Even the escape plan itself is depicted as more of a precautionary measure. While other inmates are shown to be mistreated by a prison administration that removes small but lifesaving privileges for petty reasons, Frank and his old friends the Anglin brothers (Jack Thibeau and a young Fred Ward) want to break out mainly because they see an opportunity to avoid being subjected to a lifetime of prison drudgery, where any efforts to better themselves are treated as incidental at best. They’re not in any immediate danger from some collection of worst-of-the-worst hardened criminals, or even relentless cruelty from the guards; they’re staring down the inherent inhumanity of prison itself.

It’s strange, then, that anyone whose images are clearly formed more from common cultural misconceptions and paranoia more than any genuine expertise would look at Alcatraz as a symbol of law enforcement at its finest. These movies all make it more of a physical or mental gauntlet than a marvel of criminal containment; that’s even true of The Rock, the only one of the three not to turn specifically sympathy for Alcatraz prisoners over their captors. And Sean Connery’s character is, of course, an ex-prisoner, designated by the movie’s rewritten history as the “only man” to escape Alcatraz. Even then, he’s been duly recaptured, then re-imprisoned without trial. Michael Bay’s politics are like a funhouse-mirror warping of Eastwood and Siegel’s institution-skeptical, vaguely libertarian, yet often community-minded leanings; he loves flouting authority while also insisting that individual might makes right. (We’re essentially prompted to feel that Connery’s John Patrick Mason deserves freedom because he’s the best, not because he was illegally held for decades.)

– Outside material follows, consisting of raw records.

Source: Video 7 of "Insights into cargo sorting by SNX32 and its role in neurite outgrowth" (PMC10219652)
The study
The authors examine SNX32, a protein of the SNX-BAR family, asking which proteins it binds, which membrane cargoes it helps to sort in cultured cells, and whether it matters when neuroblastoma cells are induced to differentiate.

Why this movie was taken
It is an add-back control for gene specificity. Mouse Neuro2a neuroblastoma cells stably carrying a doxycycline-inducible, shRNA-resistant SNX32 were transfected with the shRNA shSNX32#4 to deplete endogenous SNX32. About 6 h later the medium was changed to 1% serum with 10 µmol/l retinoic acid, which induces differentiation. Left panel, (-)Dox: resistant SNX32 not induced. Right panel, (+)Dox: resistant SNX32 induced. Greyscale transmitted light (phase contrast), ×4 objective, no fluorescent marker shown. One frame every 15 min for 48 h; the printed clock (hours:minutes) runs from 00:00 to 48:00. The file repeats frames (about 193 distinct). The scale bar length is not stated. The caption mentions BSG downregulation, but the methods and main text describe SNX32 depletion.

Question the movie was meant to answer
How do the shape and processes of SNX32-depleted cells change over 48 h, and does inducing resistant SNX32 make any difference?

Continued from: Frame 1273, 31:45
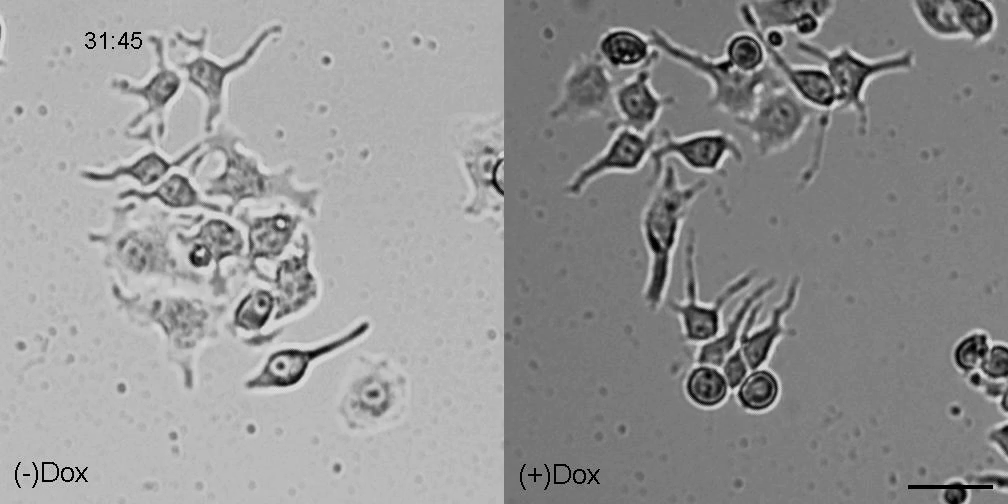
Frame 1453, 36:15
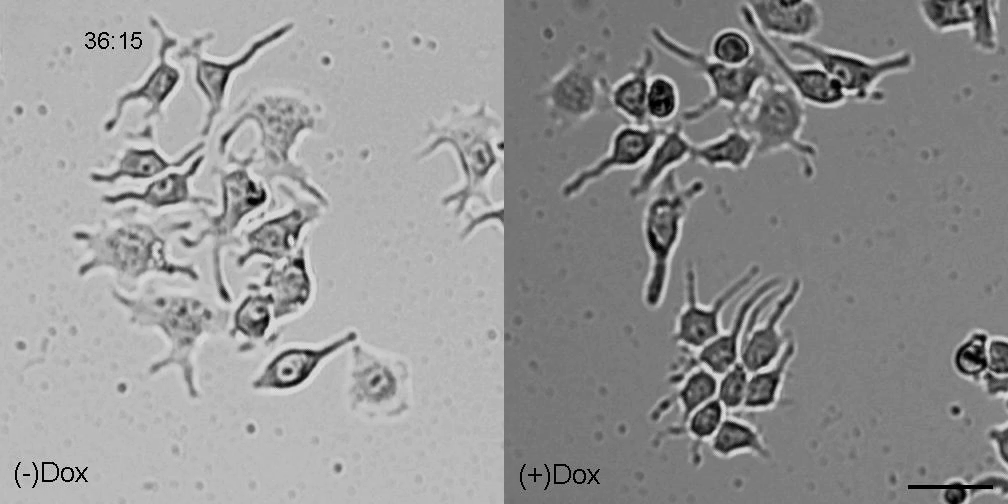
Cell death now joins division and outgrowth with Dox. The rounded upper-cluster cell that had migrated away without dividing darkens by 32:30, then raises a clear blister over a shrunken, granular body at 32:45–33:30. By 35:00 it is a dense, inert-looking remnant resting against a neighbour, and the process it had stretched has broken away. This is probably apoptosis followed by membrane failure, though no death marker is present.

Elsewhere with Dox, the two lower rounded cells are four small bodies by 32:30, confirming mitosis. From 33:00 the daughters send out thin, partly beaded processes, which lengthen and then disappear, one by 35:30 and another by 36:15. These tips probably failed to gain stable adhesion or microtubules, while the stouter upward processes of their neighbours persist. Another upper cell rounds by 33:45, divides by 34:45 and re-spreads.

Without Dox, the cell beside the dense body moves its soma upward while its lower tip stays anchored, so its long process forms mainly by translocation. The dense body travels with that soma and changes texture, which reopens uptake, though attachment would also explain it. A flat neighbour crawls away on a broad lamella, leaving curved strands. Long processes exist in both conditions, so rescue remains unproven.

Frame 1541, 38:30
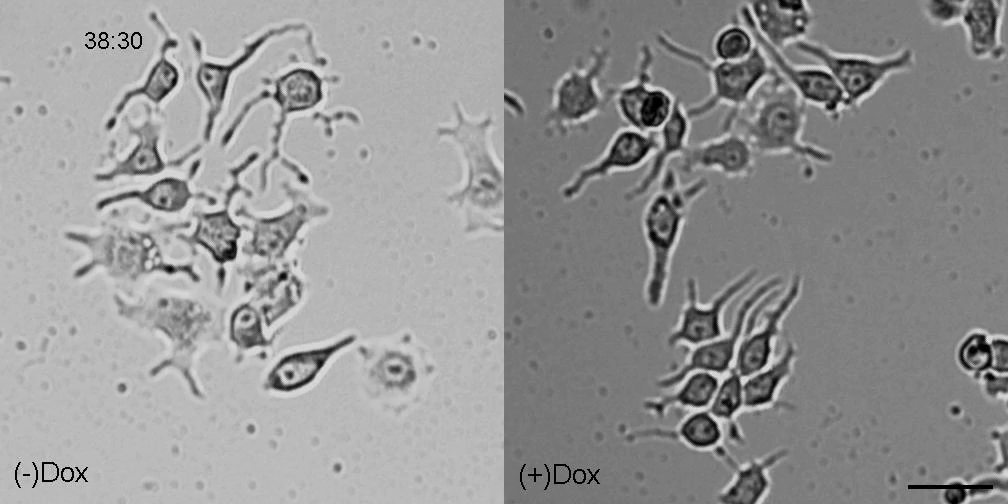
Long processes without Dox are again made largely by body movement and contraction. The flat cell that had been crawling away pulls in its broad lamella between 38:00 and 38:30, becoming a compact polygon with long, branched, partly beaded arms. Actomyosin probably contracted while adhesions held the arms; mitotic entry is possible, but no plate is visible. The cell carrying the dense body reverses toward its anchored lower tip by 37:00, shortening that process and drawing out one above. The body crosses the soma to the opposite edge, staying with the cell, but surface attachment and uptake both still fit.

With Dox, two lower cells compact against each other by 37:00 without increasing in number. One then crawls away, while the other grows a thin sideways process from about 37:30 with little soma movement, consistent with tip extension. Stouter neighbouring processes persist. The dead cell's remnant, until now beside its neighbour, comes to overlap that neighbour from 38:00, which may be the start of engulfment. A dense body carried by a living cell is thus not specific to depletion, and the -Dox one may likewise be a corpse. Rescue remains unproven.

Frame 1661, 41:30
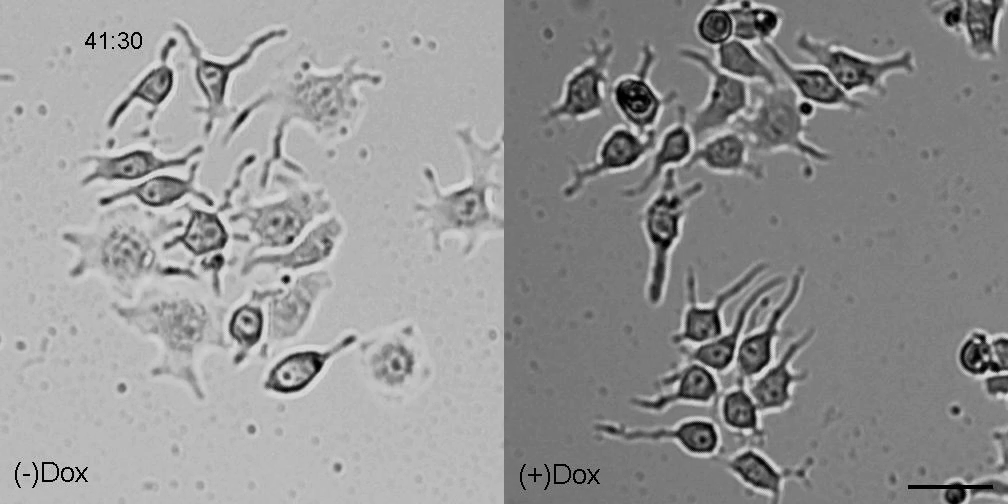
Contraction and mitosis again prove separable, because the -Dox cell that had compacted onto branched arms stays compact until 41:00, then flattens by 41:30 without dividing. Its soma probably relaxed actomyosin tension and re-spread, while the arms stay behind, partly as anchored remnants. Below it, a ragged flat cell does divide: it is spherical by 38:45–39:00, pinches and blebs violently at 39:30–39:45, and is two daughters by 40:00. This repeats the bleb-and-recover division seen in this group at 16:00, so it is cytokinesis, not death. Both daughters flatten broadly within about 1.5 h, rebuilding lamellae rather than long neurites.

The dense body sits outside the soma from 39:00, beside its lower strand, which favours surface attachment over the uptake I had reopened.

With Dox, the lower cell's sideways process lengthens mostly by 40:00 and then holds while the soma moves little, supporting tip growth stabilised by microtubules or adhesion. An upper-cluster cell divides by 40:00, and its daughters re-spread, at least one elongating. The dead remnant lies within its neighbour's outline at 39:00–41:00, as if wrapped, though overlap alone would look similar. Most other processes persist. Steadier outgrowth with Dox fits rescue, but the unmatched start still limits it.

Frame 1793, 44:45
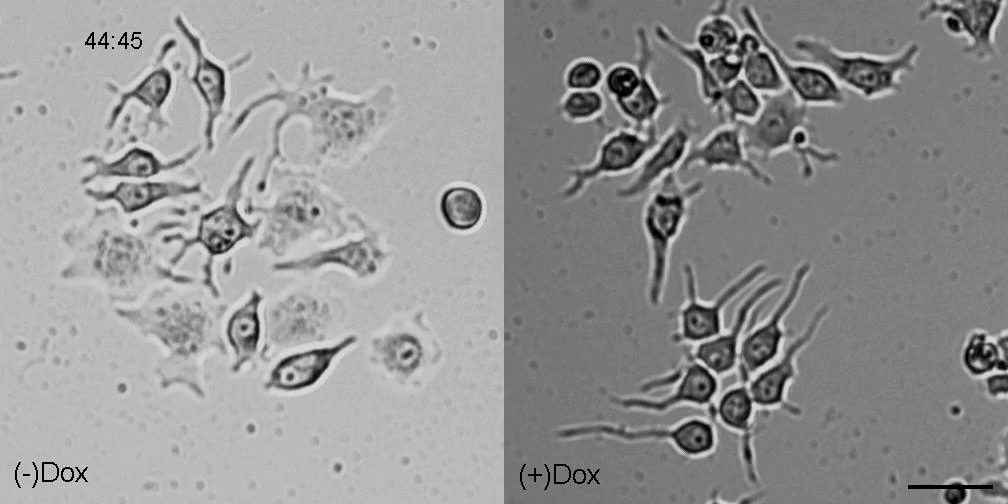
Tip-driven outgrowth is now most coordinated with Dox. In the lower group, the sideways process resumes lengthening after its pause, a neighbour grows a new downward process from about 42:30, and another extends its upward one. Their somata end almost where they began, so tips probably advanced as microtubules and delivered membrane consolidated the shafts. Division still competes: an angular upper cell is spherical at 44:00 and two compact daughters by 44:45. So does damage: a cell of the upper cluster that had stayed round and undivided for many hours swells and turns pale with a few dark granules by 44:45, probably dying, while a neighbour carries a large clear vacuole.

Without Dox, adhesion and contractility still dominate. The upper flat cell contracts onto its arms by 42:30, then re-spreads and crawls off on a broad lamella by 44:45. An elongated cell's soma moves away, drawing out a tail whose tip also retracts. The isolated multi-armed cell rounds by 44:15, probably entering mitosis, though no plate is visible.

The dense body moves within the re-spread cell's outline and becomes several dark granules by 44:45, so my preference for surface attachment weakens; uptake and breakdown now look likelier. The Dox contrast fits rescue, but the unmatched start remains.

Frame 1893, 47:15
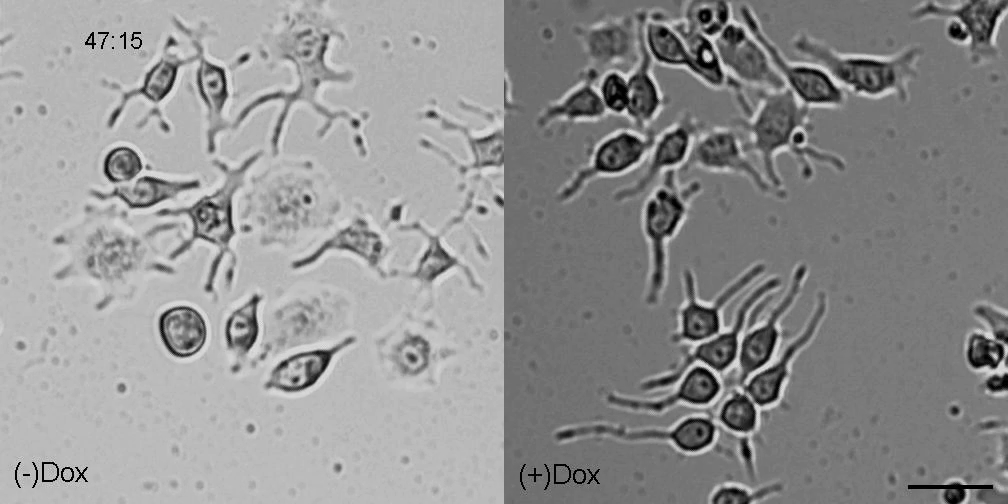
Without Dox, mitosis and contraction still remake shape, but arms return quickly. The isolated cell's rounding was mitosis: it is two cells by 45:00, and both daughters carry several arms by 45:30. They then move apart with thin, partly beaded strands between them. Half an hour suggests actin protrusion and re-use of adhesive traces rather than newly assembled neurites. The crawling upper cell contracts by 45:30, and its soma reverses toward its anchored arms, then travels upward. The branches on its former lamella's side are therefore largely retraction remnants. A small spindle cell rounds by 46:45 and shows a dark bar at 47:00, most likely its metaphase plate. A large flat cell, a daughter of the 26:30 division, is a sphere by 47:15, probably also entering mitosis.

With Dox, the lower group's somata and long processes barely move, implying shafts stabilised by microtubules and adhesions. The recent upper daughters re-spread, one flat and one with only short projections. The swollen upper-cluster cell is a pale ghost with dark granules by 46:30, which supports its death. Thus Dox-treated daughters do not regrow faster; the contrast is steadier, simpler processes in the lower group, which fits rescue without proving it.

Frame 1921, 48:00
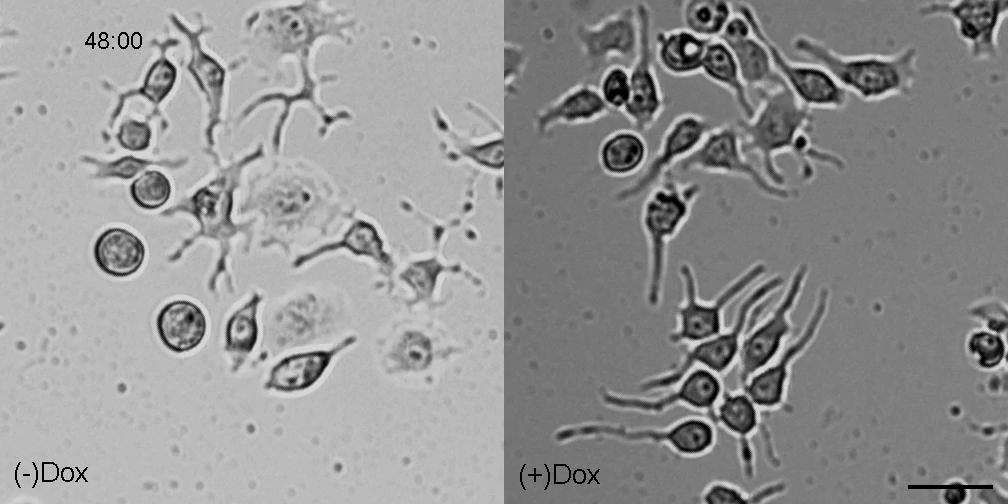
Cells in both conditions are still cycling at 48 h, so differentiation remains incomplete. Without Dox, the small cell with the plate is two bodies by 47:30, its lineage's third division in the movie. The upper daughter becomes angular by 47:45, while the lower probably flattens into a spindle with thin arms as the adjoining elongated cell rounds up; their contact makes that assignment uncertain. The ragged flat cell becomes a sphere between 47:45 and 48:00, probably by mitotic adhesion loss and cortical contraction. The larger sphere remains undivided.

With Dox, an upper cell likewise rounds and loses its process in the last 15 minutes, again probably entering mitosis. The lower group's long processes hold, consistent with stable microtubules and adhesion.

Over 48 h, the lower Dox-treated group ends with simple, lasting, tip-driven processes, but the upper cluster with Dox mixes spindles, flat, vacuolated and dying cells. Without Dox, cells more often spread, branch and shuttle, although several carry long arms. This partly fits SNX32 rescue, but unmatched starting cells, one field per condition and unseen protein levels leave the cause unproven.

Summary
Neuro2a cells build neurites by balancing adhesion, actomyosin tension and tip growth, and mitosis repeatedly interrupts this. Both conditions first spread and divided (00:15–04:45), so retinoic acid and low serum had not stopped the cycle, and some cells polarised by about 07:30. Without Dox, much process length came from somata moving away from anchored tips, and it was lost when they reversed (07:30–23:00). With Dox, a quartet cell's tip advanced about one soma width while its soma stayed put (12:15–15:00), although somata also slid in the upper cluster by 23:00. Between 25:00 and 31:45, mitotic cells in both panels lost their processes, and daughters in both rebuilt arms. With Dox, one rounded cell died at about 32:45 and another probably by 46:30. By 36:15 long processes existed in both. From 38:30 the lower Dox-treated group mainly lengthened and held simple processes, while cells without Dox spread, contracted and left branched arms. Cells in both were still rounding or dividing at 48:00; one lineage without Dox divided at 03:00, 29:15 and 47:30. Microtubule consolidation and membrane delivery probably support the lasting shafts, but neither is visible.

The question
The movie answers partly. Without Dox, cells still extend processes, but many flatten, branch, contract or shuttle their somata. At 48:00 several are round or broadly flat, although others carry long arms. With Dox, the lower group goes from compact cells at 00:00 and 04:45, through short processes at 23:00, to several long, simple ones at 36:15 and 48:00. This fits rescue by resistant SNX32. However, depletion does not abolish outgrowth, the upper Dox-treated cluster shows no such clear gain, and the Dox panel already had a process-bearing cell at 00:00. Continued cycling is not a sign of depletion, because in the authors' companion movie cells with a non-targeting shRNA also multiply through 48 h. With one field each, unseen SNX32 levels, no non-targeting control and no Dox-only control in this movie, gene specificity cannot be established here.

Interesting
1. Mitosis erases processes, yet daughters can regrow arms within about half an hour (without Dox, 29:15–30:15 and 45:00–45:30; with Dox, 26:30–27:00). Elsewhere, retraction fibres guide daughters back into the mother's footprint (PMC7614879). The resetting is clear, the mechanism a guess; image tubulin and paxillin, or erase substrate traces before division.

2. A cell without Dox with paired nuclei divided in two by 10:30, and its descendants include the flattest cells. They round into mitotic spheres about 50 units wide against about 40 for smaller neighbours, or roughly twice the volume if spherical. Ploidy, rather than SNX32 loss, might favour flattening. I am fairly sure of the lineage, unsure of the link; follow labelled chromatin and compare shapes at matched ploidy.

3. Large vacuoles appear, fragment and shrink without Dox (00:00–02:30, 10:30–18:00), and a Dox-treated cell carries one from about 44:00 to 48:00. They may be macropinosomes or swollen endosomes, but depletion need not cause them. Confidence is low; use fluorescent dextran with Rab5 and LAMP1 markers, and score them against SNX32 level.

In real life, no one is sure what happened to the three prisoners who did break out of Alcatraz, inspiring the Eastwood movie; the initial assumption that they drowned in the bay has been challenged, and the film plays up the ambiguity, strongly implying that they may have made it out. The prison itself was closed because of the enormous cost of maintaining an island prison, not because of the recent escape, but those two facts together do feel extra-symbolic: If the main takeaway from the expensive maintenance Alcatraz was the impossibility of escape, and three guys may have successfully escaped, then, well, what’s all that money for? Ultimately, perhaps it makes more sense as a movie set than as one more functioning prison in an incarceration-addicted country. Trump may see the island as a symbol, but all three movies in the Alcatraz trilogy make it pretty clear that it’s not the symbol in his head.